* What is needed
Only the pictures are dropped. Restate each line below word for word.
[Opening Material to process section]
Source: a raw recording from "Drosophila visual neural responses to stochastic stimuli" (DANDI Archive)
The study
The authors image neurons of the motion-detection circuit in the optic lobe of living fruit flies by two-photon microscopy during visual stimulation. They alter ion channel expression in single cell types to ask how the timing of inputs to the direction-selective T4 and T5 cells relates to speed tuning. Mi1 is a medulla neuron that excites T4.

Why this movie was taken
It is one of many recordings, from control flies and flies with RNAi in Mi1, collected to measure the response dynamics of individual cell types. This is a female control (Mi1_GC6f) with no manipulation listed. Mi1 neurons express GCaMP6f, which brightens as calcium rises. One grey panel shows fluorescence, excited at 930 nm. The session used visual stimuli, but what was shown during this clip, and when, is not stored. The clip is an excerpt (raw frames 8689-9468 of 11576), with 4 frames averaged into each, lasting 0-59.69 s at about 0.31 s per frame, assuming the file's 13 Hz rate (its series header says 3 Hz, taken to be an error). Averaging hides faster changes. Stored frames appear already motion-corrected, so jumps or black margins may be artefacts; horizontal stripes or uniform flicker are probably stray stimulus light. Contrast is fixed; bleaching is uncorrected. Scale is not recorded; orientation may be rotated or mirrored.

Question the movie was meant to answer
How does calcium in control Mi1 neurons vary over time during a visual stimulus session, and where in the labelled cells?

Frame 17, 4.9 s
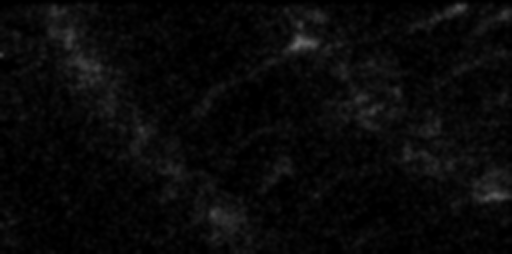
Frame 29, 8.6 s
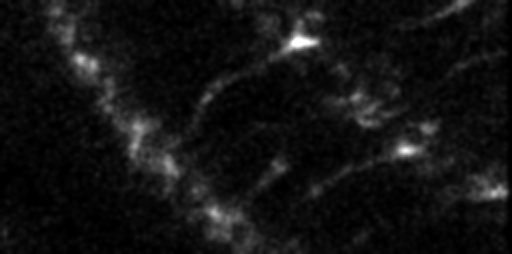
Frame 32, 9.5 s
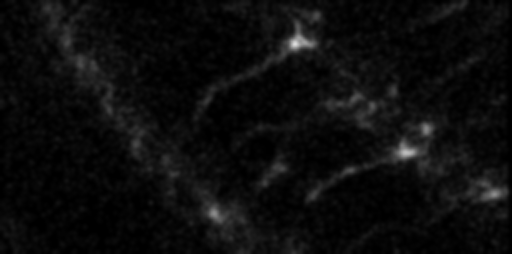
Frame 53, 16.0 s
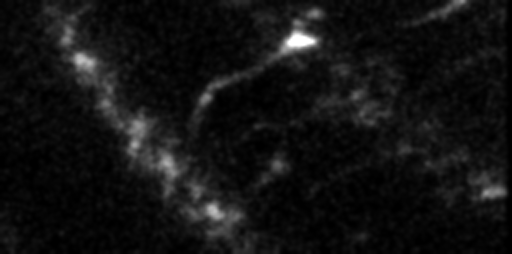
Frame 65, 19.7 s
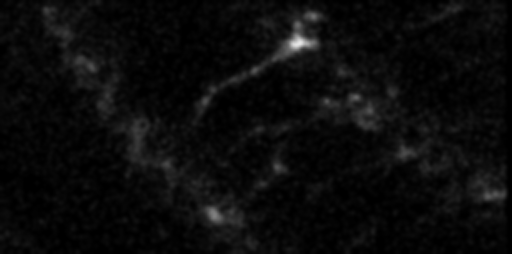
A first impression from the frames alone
A slow rhythm of roughly 9-10 s may underlie Mi1 calcium that the notes called irregular. Seen: raised episodes in the mid-band terminals and the first neuron centre near 7-9, 16-18.5, 25.5-27.7, 35.7-38.8, 45.2-48.6 and 55.4-58.5 s. They are separated by dim periods near 4.9, 11.7, 20.9-24.5, 33.8, 40.9-43.4, 49.5-52.6 and 59.7 s. The episode centres are about 9-10.5 s apart, with faster pulses riding on them. Inference: this is more regular than the summary says. A stimulus cycle near 10 s, an internal state or adaptation rhythm, or slow rocking of the brain through the focal plane could each produce it. GCaMP6f kinetics alone cannot, since they act over fractions of a second. Only six cycles are visible and I picked the peaks by eye, so chance is a real alternative. The absolute period also depends on the assumed 13 Hz rate.

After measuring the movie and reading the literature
Ten-second Mi1 rhythm is probably the visual stimulus
Calcium in some Mi1 neurons of one fly's visual system rises and falls about every 10 seconds; four of five other flies show the same period, and in three of those the stray screen light flickers on that cycle too, so the rhythm is probably the repeating visual stimulus, although this could not be shown directly in the first fly.

Mi1 is an ON cell of the fly medulla that drives the motion detector T4, so its calcium should reflect what the fly is shown. The first reader saw six slow episodes in one control fly and suspected a rhythm of 9-10 s.

What cannot be shown comes first. The stimulus log is missing, the source paper could not be opened, and the main movie's stray light has no significant cycle (p=0.10-0.19). Locking to the stimulus in this fly is therefore inferred.

The rhythm itself is in the pixels. All six episodes are there. Mid-band terminals peak at 0.100 Hz with autocorrelation 0.62 at 9.8 s, and one sinusoid explains 63% of their variance. Of nine labelled regions, four cycle strongly, one moderately and later, and four do not. Within this clip the case against chance is weak to moderate: searching all frequencies gives p=0.046 in the mid terminals, 0.17-0.28 in the other three strong regions, and 0.47 over all bright pixels. Small vertical shifts correlate with the cycle (r 0.4-0.5), but interleaved arbors that do not cycle argue against focus.

Repetition is the stronger evidence. With pixels not chosen for rhythm and the frequency band fixed from the main movie, four of five other flies show it (p=0.005 or less); one control does not (p=0.16). Three of these movies share raw frames. Their dark backgrounds flicker together at zero lag (r 0.48, 0.24, 0.72, larger than at every tested shift). Different brains can share that only through an external signal, most simply stray stimulus light. In three of three the flicker's strength cycles at 9.89 +/- 0.14 s, about threefold between alternate 5 s windows.

Whether Mi1 is phase-locked to those windows is less clear. Mi1 is higher inside them in two flies and higher between them in the para-RNAi fly; only the last beats phase-randomised surrogates (p=0.46, 0.38, 0.024). The argument thus rests on a shared period in five of six flies. I put stimulus locking in this movie at about 85%. What alternates (contrast, update rate or position) is unknown.

Four-frame averaging and a one-minute excerpt limit the test to six cycles; aliasing of a fast stimulus is unlikely given the near-square shape but not excluded. The 10 s value assumes 13 Hz.

Mi1 following a 5 s/5 s visual cycle is already in print (PMC13211874). The single para-RNAi fly's opposite phase is the only oddity, and receptive-field position could explain it. The observation is right but ordinary: probably stimulus structure, not a new neural rhythm.

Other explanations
1. Intrinsic or state rhythm, about 6%. For: 4 of 9 regions do not cycle, episodes vary in size, main-movie phase to stimulus unknown. Against: same period in 5 of 6 unrelated flies, and the period equals that of the stray flicker in 3.
2. Rocking through focus, about 4%. For: dy correlates 0.4-0.5 with the mid terminals in all crops; slow brain movement near 0.04 Hz is published (PMC7485980). Against: interleaved arbors do not cycle; n1 spatial concentration is only weakly tied to brightness (r 0.28); same period across flies. No structural channel exists to test it.
3. Chance from red noise, about 3%. For: six cycles, chosen after the fact, all-frequency p 0.047 at best and 0.47 unselected. Against: fixed-band repeat in 4 of 5 others.
4. Sampling artefact or stray light in the cells, about 2%. Four-frame averaging cannot create a slow rhythm from slow signals, but a fast periodic stimulus could alias; the near-square shape and shape-following pixel map argue against it, and mean background differs only about 1-10% between windows.
5. Absolute rate: the period is about 129-130 raw frames; 10 s holds only if 13 Hz is right.

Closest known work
PMC13211874 (nearest; opened by keyword): Mi1 GCaMP6f in flies shown 5 s ON / 5 s OFF full-field flashes, 10 s per epoch; Mi1 gives a transient then a sustained plateau at light onset. Same: Mi1 calcium following a 10 s stimulus cycle. Different: another laboratory; luminance steps, whereas here the variance of stray light alternates and its mean hardly changes. Left as new: nothing established.
PMC11450186 (opened by keyword): 5 s ON/OFF periodic flashes in fly visual neurons; same epoch length, no Mi1 rhythm in the passages.
PMC8371135 (opened by keyword): ternary noise stimuli, mainly Tm9; no 10 s alternation in the passages.
PMC7485980 (opened by keyword): slow periodic brain movement near 0.04 Hz in bath-application recordings, notch-filtered; bears on the focus rival, different frequency.
PMC5435463 (not opened): T4 input connectome, background only.

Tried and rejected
Stripe strength within background rows as a stimulus readout: it also rises with photon noise and gave mixed signs. The per-movie best periods and square fits of checks used pixels chosen for 0.1 Hz fit, so they are biased; the unselected test of a check replaces them as evidence of repetition. Matching the main movie's stray light to the others to find repeated noise: no convincing match. Predicting its stimulus phase: period error too large. Weak raw-background cycle in control rec_15983358 (p=0.028) is absent after regression (p=0.33), and the reverse in rec_15982393 (0.61 raw, 0.0004 regressed), so neither is counted. A travelling wave across columns: no consistent pattern across flies. Fast Mi1-to-flicker lag: not interpretable after averaging.
[Closing Material to process section]
* Solution for this problem
Source: a raw recording from "Drosophila visual neural responses to stochastic stimuli" (DANDI Archive)
The study
The authors image neurons of the motion-detection circuit in the optic lobe of living fruit flies by two-photon microscopy during visual stimulation. They alter ion channel expression in single cell types to ask how the timing of inputs to the direction-selective T4 and T5 cells relates to speed tuning. Mi1 is a medulla neuron that excites T4.

Why this movie was taken
It is one of many recordings, from control flies and flies with RNAi in Mi1, collected to measure the response dynamics of individual cell types. This is a female control (Mi1_GC6f) with no manipulation listed. Mi1 neurons express GCaMP6f, which brightens as calcium rises. One grey panel shows fluorescence, excited at 930 nm. The session used visual stimuli, but what was shown during this clip, and when, is not stored. The clip is an excerpt (raw frames 8689-9468 of 11576), with 4 frames averaged into each, lasting 0-59.69 s at about 0.31 s per frame, assuming the file's 13 Hz rate (its series header says 3 Hz, taken to be an error). Averaging hides faster changes. Stored frames appear already motion-corrected, so jumps or black margins may be artefacts; horizontal stripes or uniform flicker are probably stray stimulus light. Contrast is fixed; bleaching is uncorrected. Scale is not recorded; orientation may be rotated or mirrored.

Question the movie was meant to answer
How does calcium in control Mi1 neurons vary over time during a visual stimulus session, and where in the labelled cells?

Frame 17, 4.9 s
Frame 29, 8.6 s
Frame 32, 9.5 s
Frame 53, 16.0 s
Frame 65, 19.7 s
A first impression from the frames alone
A slow rhythm of roughly 9-10 s may underlie Mi1 calcium that the notes called irregular. Seen: raised episodes in the mid-band terminals and the first neuron centre near 7-9, 16-18.5, 25.5-27.7, 35.7-38.8, 45.2-48.6 and 55.4-58.5 s. They are separated by dim periods near 4.9, 11.7, 20.9-24.5, 33.8, 40.9-43.4, 49.5-52.6 and 59.7 s. The episode centres are about 9-10.5 s apart, with faster pulses riding on them. Inference: this is more regular than the summary says. A stimulus cycle near 10 s, an internal state or adaptation rhythm, or slow rocking of the brain through the focal plane could each produce it. GCaMP6f kinetics alone cannot, since they act over fractions of a second. Only six cycles are visible and I picked the peaks by eye, so chance is a real alternative. The absolute period also depends on the assumed 13 Hz rate.

After measuring the movie and reading the literature
Ten-second Mi1 rhythm is probably the visual stimulus
Calcium in some Mi1 neurons of one fly's visual system rises and falls about every 10 seconds; four of five other flies show the same period, and in three of those the stray screen light flickers on that cycle too, so the rhythm is probably the repeating visual stimulus, although this could not be shown directly in the first fly.

Mi1 is an ON cell of the fly medulla that drives the motion detector T4, so its calcium should reflect what the fly is shown. The first reader saw six slow episodes in one control fly and suspected a rhythm of 9-10 s.

What cannot be shown comes first. The stimulus log is missing, the source paper could not be opened, and the main movie's stray light has no significant cycle (p=0.10-0.19). Locking to the stimulus in this fly is therefore inferred.

The rhythm itself is in the pixels. All six episodes are there. Mid-band terminals peak at 0.100 Hz with autocorrelation 0.62 at 9.8 s, and one sinusoid explains 63% of their variance. Of nine labelled regions, four cycle strongly, one moderately and later, and four do not. Within this clip the case against chance is weak to moderate: searching all frequencies gives p=0.046 in the mid terminals, 0.17-0.28 in the other three strong regions, and 0.47 over all bright pixels. Small vertical shifts correlate with the cycle (r 0.4-0.5), but interleaved arbors that do not cycle argue against focus.

Repetition is the stronger evidence. With pixels not chosen for rhythm and the frequency band fixed from the main movie, four of five other flies show it (p=0.005 or less); one control does not (p=0.16). Three of these movies share raw frames. Their dark backgrounds flicker together at zero lag (r 0.48, 0.24, 0.72, larger than at every tested shift). Different brains can share that only through an external signal, most simply stray stimulus light. In three of three the flicker's strength cycles at 9.89 +/- 0.14 s, about threefold between alternate 5 s windows.

Whether Mi1 is phase-locked to those windows is less clear. Mi1 is higher inside them in two flies and higher between them in the para-RNAi fly; only the last beats phase-randomised surrogates (p=0.46, 0.38, 0.024). The argument thus rests on a shared period in five of six flies. I put stimulus locking in this movie at about 85%. What alternates (contrast, update rate or position) is unknown.

Four-frame averaging and a one-minute excerpt limit the test to six cycles; aliasing of a fast stimulus is unlikely given the near-square shape but not excluded. The 10 s value assumes 13 Hz.

Mi1 following a 5 s/5 s visual cycle is already in print (PMC13211874). The single para-RNAi fly's opposite phase is the only oddity, and receptive-field position could explain it. The observation is right but ordinary: probably stimulus structure, not a new neural rhythm.

Other explanations
1. Intrinsic or state rhythm, about 6%. For: 4 of 9 regions do not cycle, episodes vary in size, main-movie phase to stimulus unknown. Against: same period in 5 of 6 unrelated flies, and the period equals that of the stray flicker in 3.
2. Rocking through focus, about 4%. For: dy correlates 0.4-0.5 with the mid terminals in all crops; slow brain movement near 0.04 Hz is published (PMC7485980). Against: interleaved arbors do not cycle; n1 spatial concentration is only weakly tied to brightness (r 0.28); same period across flies. No structural channel exists to test it.
3. Chance from red noise, about 3%. For: six cycles, chosen after the fact, all-frequency p 0.047 at best and 0.47 unselected. Against: fixed-band repeat in 4 of 5 others.
4. Sampling artefact or stray light in the cells, about 2%. Four-frame averaging cannot create a slow rhythm from slow signals, but a fast periodic stimulus could alias; the near-square shape and shape-following pixel map argue against it, and mean background differs only about 1-10% between windows.
5. Absolute rate: the period is about 129-130 raw frames; 10 s holds only if 13 Hz is right.

Closest known work
PMC13211874 (nearest; opened by keyword): Mi1 GCaMP6f in flies shown 5 s ON / 5 s OFF full-field flashes, 10 s per epoch; Mi1 gives a transient then a sustained plateau at light onset. Same: Mi1 calcium following a 10 s stimulus cycle. Different: another laboratory; luminance steps, whereas here the variance of stray light alternates and its mean hardly changes. Left as new: nothing established.
PMC11450186 (opened by keyword): 5 s ON/OFF periodic flashes in fly visual neurons; same epoch length, no Mi1 rhythm in the passages.
PMC8371135 (opened by keyword): ternary noise stimuli, mainly Tm9; no 10 s alternation in the passages.
PMC7485980 (opened by keyword): slow periodic brain movement near 0.04 Hz in bath-application recordings, notch-filtered; bears on the focus rival, different frequency.
PMC5435463 (not opened): T4 input connectome, background only.

Tried and rejected
Stripe strength within background rows as a stimulus readout: it also rises with photon noise and gave mixed signs. The per-movie best periods and square fits of checks used pixels chosen for 0.1 Hz fit, so they are biased; the unselected test of a check replaces them as evidence of repetition. Matching the main movie's stray light to the others to find repeated noise: no convincing match. Predicting its stimulus phase: period error too large. Weak raw-background cycle in control rec_15983358 (p=0.028) is absent after regression (p=0.33), and the reverse in rec_15982393 (0.61 raw, 0.0004 regressed), so neither is counted. A travelling wave across columns: no consistent pattern across flies. Fast Mi1-to-flicker lag: not interpretable after averaging.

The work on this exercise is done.